Task goal ▸ Your answer should be one number: how many lines of the records hold the string "Source".

(Collected data entries)
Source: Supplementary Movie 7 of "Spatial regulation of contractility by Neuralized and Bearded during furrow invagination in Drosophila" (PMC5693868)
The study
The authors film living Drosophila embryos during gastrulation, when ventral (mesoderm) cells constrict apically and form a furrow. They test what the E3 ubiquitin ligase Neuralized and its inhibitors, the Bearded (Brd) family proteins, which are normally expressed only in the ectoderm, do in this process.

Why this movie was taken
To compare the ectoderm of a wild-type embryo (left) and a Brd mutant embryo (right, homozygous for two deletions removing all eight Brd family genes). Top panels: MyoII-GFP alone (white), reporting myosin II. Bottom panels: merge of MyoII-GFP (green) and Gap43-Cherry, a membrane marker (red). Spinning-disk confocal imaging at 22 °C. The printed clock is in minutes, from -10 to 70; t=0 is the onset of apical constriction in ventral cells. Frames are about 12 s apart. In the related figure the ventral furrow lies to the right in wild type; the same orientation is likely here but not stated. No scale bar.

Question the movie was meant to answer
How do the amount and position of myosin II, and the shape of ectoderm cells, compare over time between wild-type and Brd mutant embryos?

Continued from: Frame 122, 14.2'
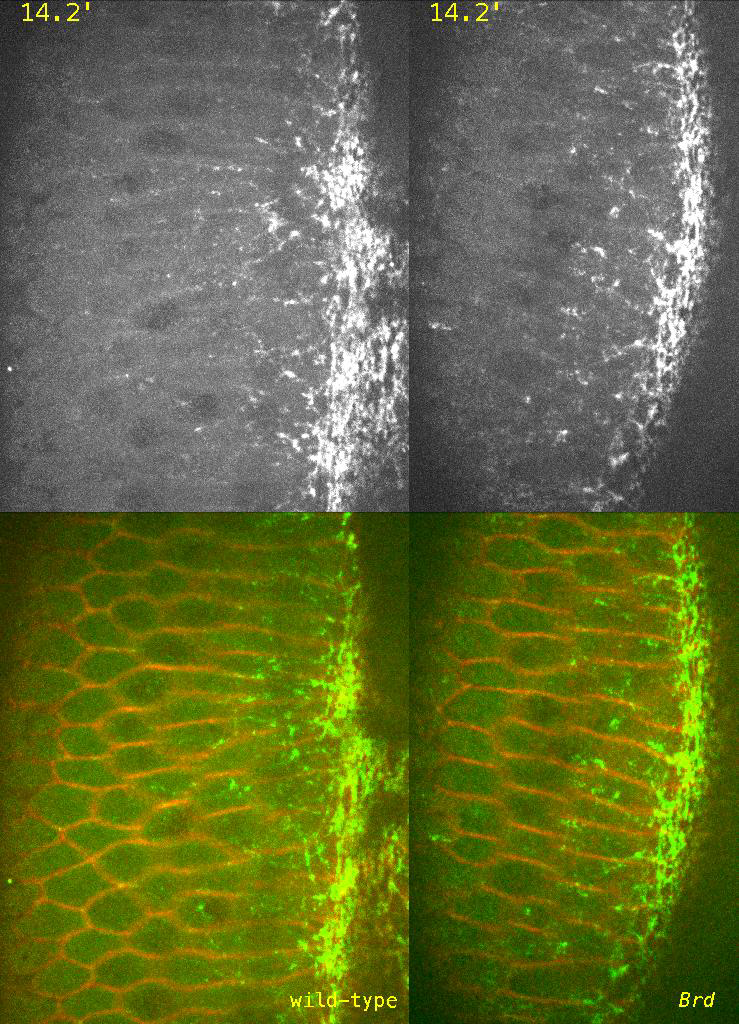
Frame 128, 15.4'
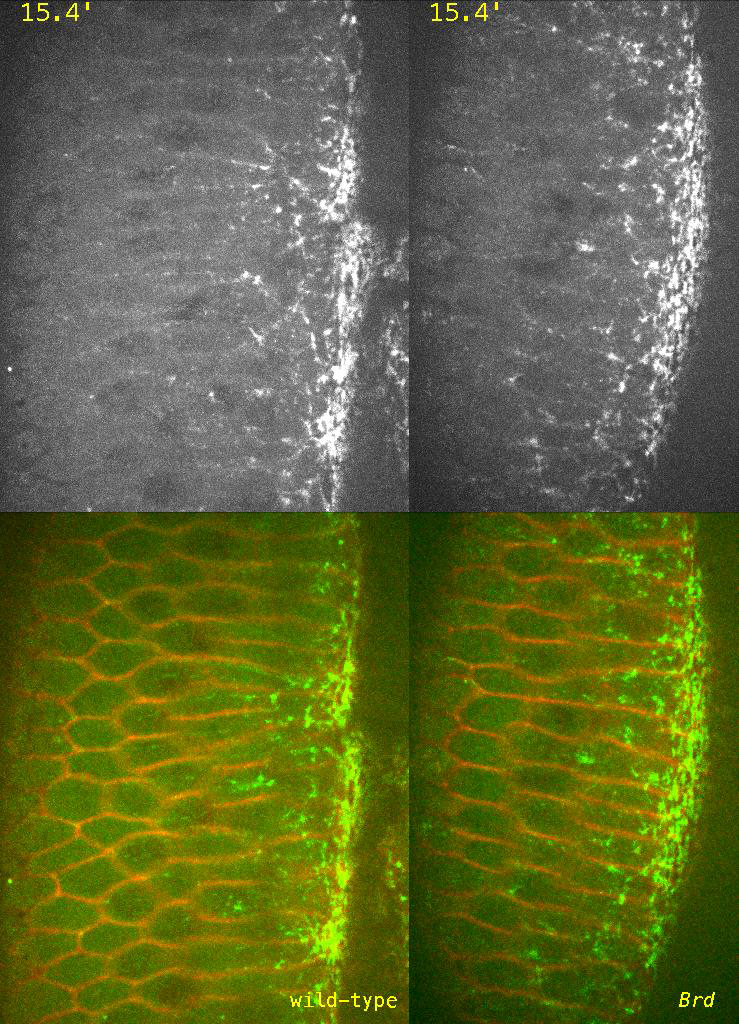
The furrow is probably taking the mesoderm out of view in wild type. The remaining myosin patches on the band's ventral side shrink and dim through this interval, leaving a thin strand network along the edge. This supports inward bending, although myosin disassembly or embryo curvature could contribute. The loosely spaced foci and short strands left dorsal to it probably lie in marginal cells still being pulled ventrally.

The mutant band changes differently. Its compact strip loosens on the dorsal side into many separate clusters, so assembled myosin grades into the stretched ectoderm. Either neighbouring cells are building their own medial myosin, plausibly through released Neuralized, or marginal cells are being drawn into the zone as the mesoderm leaves. Farther dorsally, one cell gathers a cluster by 15 minutes that compacts into a bright focus by 15.2, while another cluster, bright at 14.4, has largely dispersed by 15.4. Such pulses now recur in several mutant cells, strengthening the case for ectopic medial activity, yet wild-type cells pulse near the band too, and mutant cells remain elongated toward the furrow.

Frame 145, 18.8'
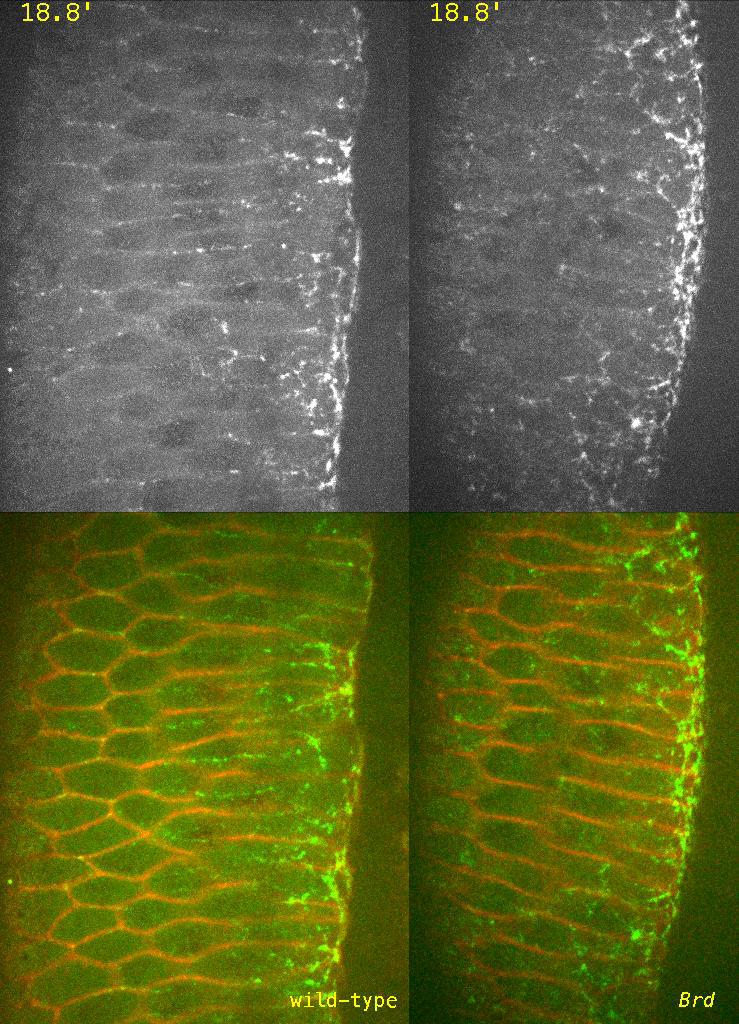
The wild-type mesoderm has now largely left view, and ectodermal myosin is starting to differ between genotypes. In wild type, the patches beyond the band fade by about 18.2 minutes and the dense band thins to sparse clusters along a smooth edge, as expected if contractile apices have gone into the furrow. Cells farther dorsally, polygonal until now, elongate ventrally, so the stretch is spreading. Faint MyoII-GFP lines and dots also appear along their long contacts, which separate anterior from posterior neighbours. In other work, these contacts gain the junctional myosin that drives germband extension; this may be its start, though I see no neighbour exchange yet.

The mutant band stays compact until about 17.6 minutes, then loosens into a branched network, so its internalization probably lags. Its stretched cells carry changing medial clusters, and by 18.8 fine foci also lie within dorsal cells, with fewer junctional lines. This better supports released Neuralized favouring medial myosin, but these cells remain elongated.

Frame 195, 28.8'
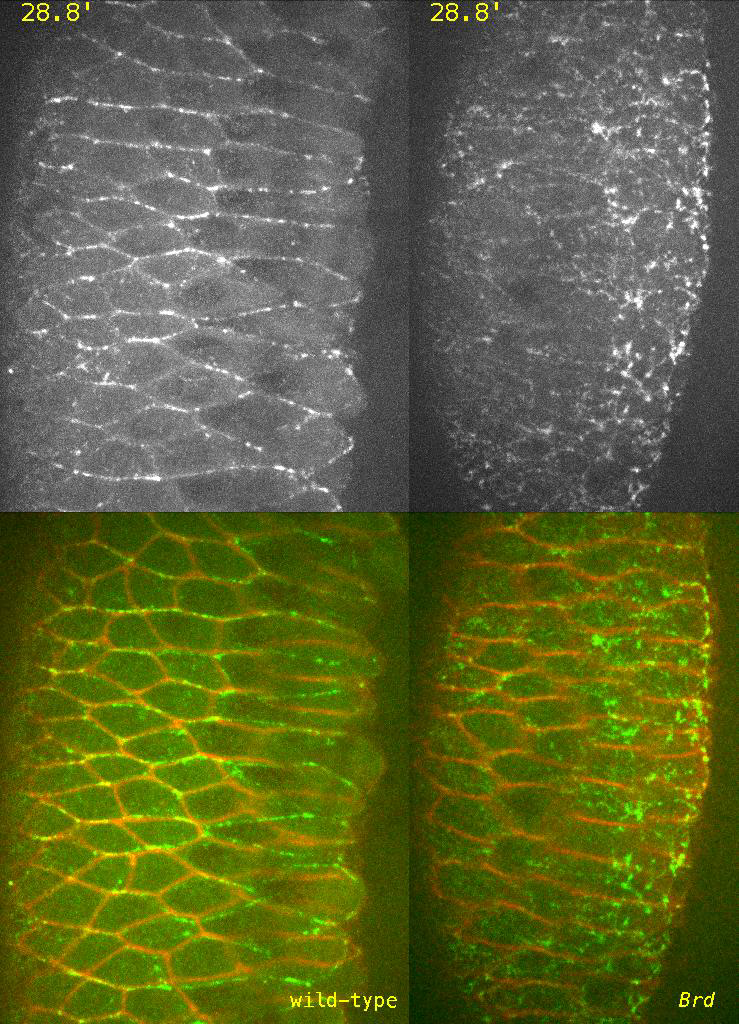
The wild-type ectoderm has switched to planar-polarized junctional contractility and is lengthening along the embryo's long axis. The last ventral myosin clusters fade by about 25.4 minutes, while MyoII-GFP builds along contacts between anterior and posterior neighbours, joining into cables several cells long by 27.2 to 28.8. Contacts between dorsal and ventral neighbours stay poorer in myosin. Over the same minutes the cells slide along the long axis and spread apart along it, reaching about 1% per minute, as in germband extension. The cables can shorten the contacts they line and so drive this, although I cannot trace a completed neighbour exchange here.

The mutant ectoderm takes a different course, with no measurable lengthening yet. Its ventral band loosens into clusters that spread across the apices of many elongated cells, and by 28.8 fine foci reach the dorsal flank, with only fragmentary junctional lines. Delayed mesoderm internalization alone no longer explains this distribution. Released Neuralized probably promotes medial-apical assembly in ectoderm, perhaps competing with junctions for myosin or its Rho1 activators. A more apical focal plane could exaggerate the contrast.

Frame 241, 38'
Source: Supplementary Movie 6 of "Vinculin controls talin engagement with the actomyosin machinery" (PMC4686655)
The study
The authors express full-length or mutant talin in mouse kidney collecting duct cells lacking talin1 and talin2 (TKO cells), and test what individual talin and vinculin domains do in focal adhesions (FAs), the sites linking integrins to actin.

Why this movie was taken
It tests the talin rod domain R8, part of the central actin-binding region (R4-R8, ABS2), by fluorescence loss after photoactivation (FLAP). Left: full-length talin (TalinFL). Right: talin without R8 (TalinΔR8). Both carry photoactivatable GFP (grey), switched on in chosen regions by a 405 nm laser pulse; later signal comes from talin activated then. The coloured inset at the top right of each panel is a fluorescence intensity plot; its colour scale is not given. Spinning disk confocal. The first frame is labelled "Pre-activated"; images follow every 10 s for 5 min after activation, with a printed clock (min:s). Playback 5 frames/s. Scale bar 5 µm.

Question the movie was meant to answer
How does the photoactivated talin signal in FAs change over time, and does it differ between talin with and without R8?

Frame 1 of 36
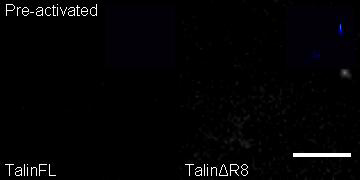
Talin is the main mechanical link in these focal adhesions: its head binds and activates β-integrin tails, while its long rod of helical bundles reaches actin directly and, when stretched by actomyosin, exposes sites that recruit vinculin and so more actin. Because these kidney cells lack talin1 and talin2, their adhesions should depend on the construct supplied, either full-length talin or talin missing R8, a domain in the central actin-binding region ABS2. Individual talin molecules constantly bind and leave adhesions. Lighting up only those present at one moment turns later signal loss into a readout of how long they stay, since dark molecules replace those that leave. If R8 helps hold talin in place, probably through actin, ΔR8 should fade faster; if not, the two should fade alike.

For now the talin pool is essentially invisible, because its photoactivatable GFP has not been switched on. The TalinFL cell is dark, and the ΔR8 field shows only faint speckle and one small spot, also a weak peak in its intensity plot, which cannot be placed inside or outside the unseen cell and may be debris, autofluorescence or a little prematurely activated talin. Darkness therefore does not mean adhesions are absent, and this baseline says nothing yet about turnover.

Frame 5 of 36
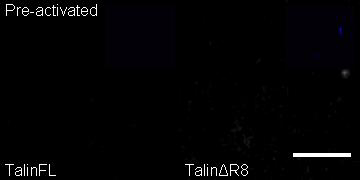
The talin pool in both cells is still dark: no adhesion-shaped signal has appeared in either the TalinFL or the ΔR8 cell. The first three "Pre-activated" images are one held image, and only the last two differ from it, so at most three exposures test whether the imaging light alone switches on the photoactivatable GFP. Within that short test it does not, to any visible extent. Signal that appears after the 405 nm pulse can then be credited almost entirely to talin activated at that moment.

The small spot in the ΔR8 field stays in place, but it and the surrounding speckle grow fainter over the last two images, and the weak peak in the intensity plot sinks with them. This should not be read as ΔR8 leaving adhesions, since no defined pool has yet been marked; slight bleaching, noise or video compression could explain it. Talin is presumably exchanging at adhesions already, but unlit molecules replacing unlit ones leave no trace.

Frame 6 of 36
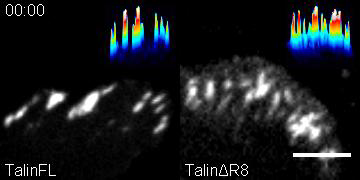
The 405 nm pulse has marked the talin present at this moment, and both constructs prove to be concentrated in elongated adhesions near the cell edge. This sudden appearance is existing talin lighting up, not a burst of recruitment. R8 is therefore not needed for talin to reach adhesions, presumably because the integrin-binding head and the other actin-binding sites remain.

TalinFL sits in discrete, dense adhesions over a cell body with only a very faint haze, whereas ΔR8 forms a much stronger haze filling the cell margin between adhesions. That haze could be talin that is unbound or loosely membrane-associated, perhaps because ΔR8 is held less firmly, but expression level, activated area or display scaling could also produce it. The tallest intensity peaks start at similar heights partly because the brightest adhesions in both cells are at the display ceiling, so their true starting amounts are unknown and their first losses will be hidden.

The small spot seen earlier now lies outside the ΔR8 cell's visible edge, so it is probably debris rather than prematurely activated talin in an adhesion.

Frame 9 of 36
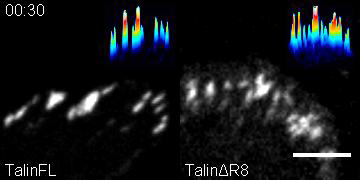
Unbound lit talin is clearing from both cells, and talin lacking R8 is already dimming at several adhesions while full-length talin is mostly held in place. TalinFL adhesions keep their shapes and about 80-95% of their signal after 30 s, so most of the marked molecules are still bound. In the ΔR8 cell, the clustered adhesions at the side of the margin lose about a fifth and several small neighbouring adhesions about a quarter, yet the large central one stays at the display ceiling, which would hide early loss.

The ΔR8 haze thins step by step, most clearly toward the cell edge, where it falls by about two-thirds; the much fainter haze in the TalinFL cell body clears about as fast. The ΔR8 haze therefore looks like a larger unbound or weakly bound pool rather than one that moves unusually slowly. Because it overlies the adhesions, its loss explains much of their dimming so far.

In the TalinFL cell a faint streak has also formed along the opposite cell edge, brightening while the body around it darkens. This fits mobile lit talin being captured by unlit adhesions there, a sign that exchange runs both ways.

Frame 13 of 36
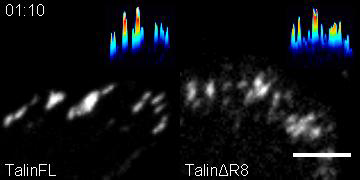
Marked talin keeps leaving adhesions in both cells. In the ΔR8 cell the loss now reaches the large central adhesion, whose bright core dims and begins to look split; the side cluster and the two adhesions at the other end of the row also weaken, and two small neighbours fall to less than half their starting signal, near the level of the thinning haze. Their positions barely change, which fits dark talin replacing lit talin within standing adhesions, although disassembly would look similar because unlit talin is invisible.

Full-length talin is exchanging too: its smaller adhesions have lost 20-30% while keeping their shapes, and the two largest about 15%, a figure that display clipping makes too low. Once the local haze is allowed for, the larger ΔR8 adhesions have lost only a similar 15-30%, though they too started clipped. The clear excess loss is so far confined to the small ΔR8 adhesions, so faster release without R8 is likely but not yet secure.

The faint streak at the far edge of the TalinFL cell has brightened further, so released or unbound lit talin is probably still being captured there.

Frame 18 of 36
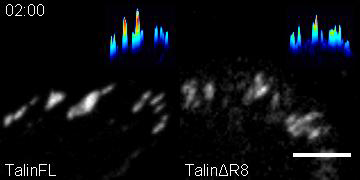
Talin without R8 is now leaving adhesions faster than full-length talin, and the loss can no longer be put down mainly to the haze. The haze between ΔR8 adhesions is weak, yet the central adhesion loses about a quarter of its signal over this interval and the end pair and side cluster about 15-20%, so molecules bound within the adhesions are probably being released. Brightness flickers between time points, but the downward trend continues. About half of the initial signal remains in these larger adhesions after 2 min, so R8 is not the only thing holding talin there; the head and other rod domains presumably contribute.

The side cluster stands out as oblique streaks, probably closely packed adhesions revealed as the background clears. The central adhesion's two lobes vary in distinctness between time points, so its earlier "split" need not mean fragmentation.

Full-length talin keeps its adhesion pattern but has lost 25-40% by now, including from the two tallest peaks as they drop below the display ceiling. This fits slow exchange, although modest bleaching could contribute. The streak at the far edge of the TalinFL cell is near its brightest, about twice its level at activation.

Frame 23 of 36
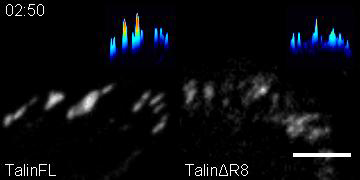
Talin lacking R8 continues to drain from its adhesions, losing roughly 10-30% of the remaining signal in 50 s, while full-length talin loses about 10%. The end pair and the side cluster fade, and the cluster's oblique streaks blur. The loss is clearest in the central adhesion, where the lobe nearer the cell edge drops by about half while a small core persists, so talin may be held unequally within one adhesion. That core dips and partly recovers; with no further activation, noise or focus is likelier than real gain, although lit talin could rebind.

The absolute fall per minute is becoming smaller, but the fraction lost is not, so nothing here requires a separate, firmly held ΔR8 pool: one population leaving at a constant rate would look the same.

Full-length talin keeps sharply outlined adhesions, and its tallest peak also falls a little. Single peaks are poor judges, since that drop is close to the one in the central ΔR8 core; over whole adhesions, the central ΔR8 site loses about three times the fraction lost by the largest TalinFL one.

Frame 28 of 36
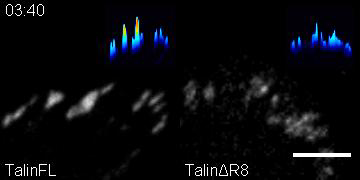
Talin lacking R8 is still being released, and the clearest loss is now in the end pair of adhesions, which drop by about a quarter to a third while their outlines turn patchy. The central adhesion and side cluster flicker between time points, but averaged over the whole adhesion each still falls by about 15%. Their positions hold, so the adhesion sites probably persist while dark talin replaces lit talin.

Full-length talin also loses about 6-17% from its adhesions, most smoothly in its two tallest peaks, while every adhesion keeps its outline. Slow release or bleaching would both do this.

Over this interval, then, only the end pair clearly outpaces full-length talin; the central adhesion and cluster lose about the same fraction as it does. The case for weaker retention without R8 rests on the longer time course: about a third of the starting signal is left in the large ΔR8 adhesions, against half to 60% in the TalinFL ones.

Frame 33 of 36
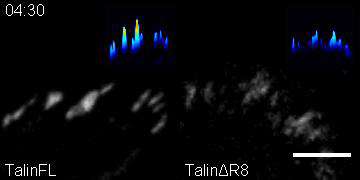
Talin lacking R8 is now being lost from the last bright spot in its central adhesion. That spot falls by about a quarter over the interval, leaving a core no brighter than the side cluster. The adhesion's total signal hardly changes, however, so the lit talin is spread more evenly rather than gone; a slight focus change could do this as well as release from the core. The inner member of the end pair falls by more than a third and the patch beside the side cluster weakens, while the cluster only fluctuates. The ragged outlines probably reflect how few lit molecules remain rather than adhesions breaking up, but this label cannot exclude some disassembly.

Full-length talin loses a further 7-18%, from its small adhesions as well as its two tallest peaks, yet every adhesion stays sharply outlined. After 4.5 min about half of its starting signal is still in place, against 20-30% in the large ΔR8 adhesions. This supports R8 prolonging talin's stay, with the caveat that this is one cell of each kind.

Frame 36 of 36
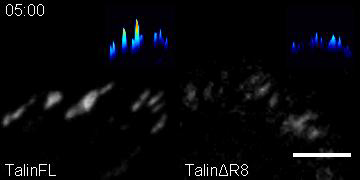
By 5 min, full-length talin has lost half or more of its marked signal, while talin lacking R8 has largely been released: about 40-50% remains in TalinFL adhesions, against roughly 15-25% in the large ΔR8 ones and still less in some small ones. TalinFL barely changes over this last half-minute, with its adhesions sharply outlined and its peaks nearly level, but so short a stretch cannot exclude bleaching over the whole movie. In a companion movie of the study, full-length talin locked in place by active vinculin keeps about 80% of its signal over 5 min, so bleaching is probably modest if illumination was alike. In the ΔR8 cell, both members of the end pair lose signal, the central adhesion thins toward the cell edge to a small streak, and the patch beside the side cluster almost disappears. The cluster's own peaks mostly flicker.

R8 therefore appears to slow talin's release. In the crystal structure R8 is inserted in a loop of R7 (PMC4938799), so its removal need not break the rod; lost contacts with actin, vinculin or other partners are likelier causes. Actin is favoured by another companion movie, in which full-length talin with a mutated ABS2 also fades faster. With one cell each, this movie alone cannot choose among them, nor fully exclude some ΔR8 adhesion disassembly.

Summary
Talin ties integrins to actin, but its individual molecules come and go while the adhesion stands. Before activation both talin pools were dark. At 0:00 the 405 nm pulse revealed full-length talin and ΔR8 already concentrated in elongated adhesions near the cell edge, so R8 is not required for talin to reach them. ΔR8 also formed a haze between adhesions, much stronger than the one in the TalinFL cell.

By 0:30 the haze was clearing in both cells, ΔR8 was dimming at several adhesions, and a faint streak of lit full-length talin had formed at the opposite edge of its cell. By 1:10 much of the difference between the cells could still be put down to haze and display clipping, except in small ΔR8 adhesions, which had lost about half. From 1:10 to 2:50 the large ΔR8 adhesions also faded faster, after most of the haze had gone, which points to release of bound molecules. At 5:00 ΔR8 persisted only as dim, ragged patches with about 15-25% of their starting signal, whereas full-length talin kept about 40-50% in sharply outlined adhesions. Dark talin presumably replaced the marked molecules, although unlit talin cannot be seen.

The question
Photoactivated talin declines in both cells, but faster and further without R8. Comparing 0:00 (frame 6) with 2:00, 3:40 and 5:00 (frames 18, 28, 36) shows this best. Once below the display ceiling and with local haze subtracted, signal halves in roughly 2-3.5 min in the large ΔR8 adhesions and in roughly 4-5.5 min in the TalinFL ones. R8 therefore probably prolongs talin's stay in adhesions.

The movie answers partly. The difference in these two cells is clear, but there is one cell of each kind, the brightest adhesions start clipped, haze adds to early ΔR8 loss, and bleaching and adhesion disassembly are not excluded. These half-times are rough estimates from a compressed movie. It does not show whether actin, vinculin or another partner is responsible, although a companion movie in which mutating ABS2 in full-length talin also speeds the loss favours actin.

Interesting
First, the ΔR8 haze is stronger than the TalinFL haze but clears at a similar pace: toward the cell edge it falls by about two-thirds in 30 s, as does the faint TalinFL haze. It may be a larger unbound or weakly bound pool, as expected if ΔR8 is held less well, or simply higher expression or a wider activated area. Confidence is moderate that the haze is real, low on its cause; expression-matched cells and single-molecule tracking could test it.

Second, ΔR8 loss is uneven: two small adhesions near the central one faded early, while another small neighbour and a streak in the central adhesion lasted to 5:00. Local tension or adhesion age may set talin's stay. Confidence is moderate, because flicker and clipping interfere; FLAP with a tension sensor and a second, constant adhesion marker would help, and would also expose disassembly.

Third, a faint streak along the opposite edge of the TalinFL cell gains signal after the pulse: it is barely present at 0:00, visible by 0:20, about doubles by 1:50, then slowly fades. Because it brightens while its surroundings darken, a clearing background cannot explain it; mobile lit talin was probably captured by adhesions outside the activated region, so talin can be reused. Confidence is moderate, as the signal is weak and a focus change is possible; activating a single adhesion and imaging distant ones would test it.

Result of this task ▸ 2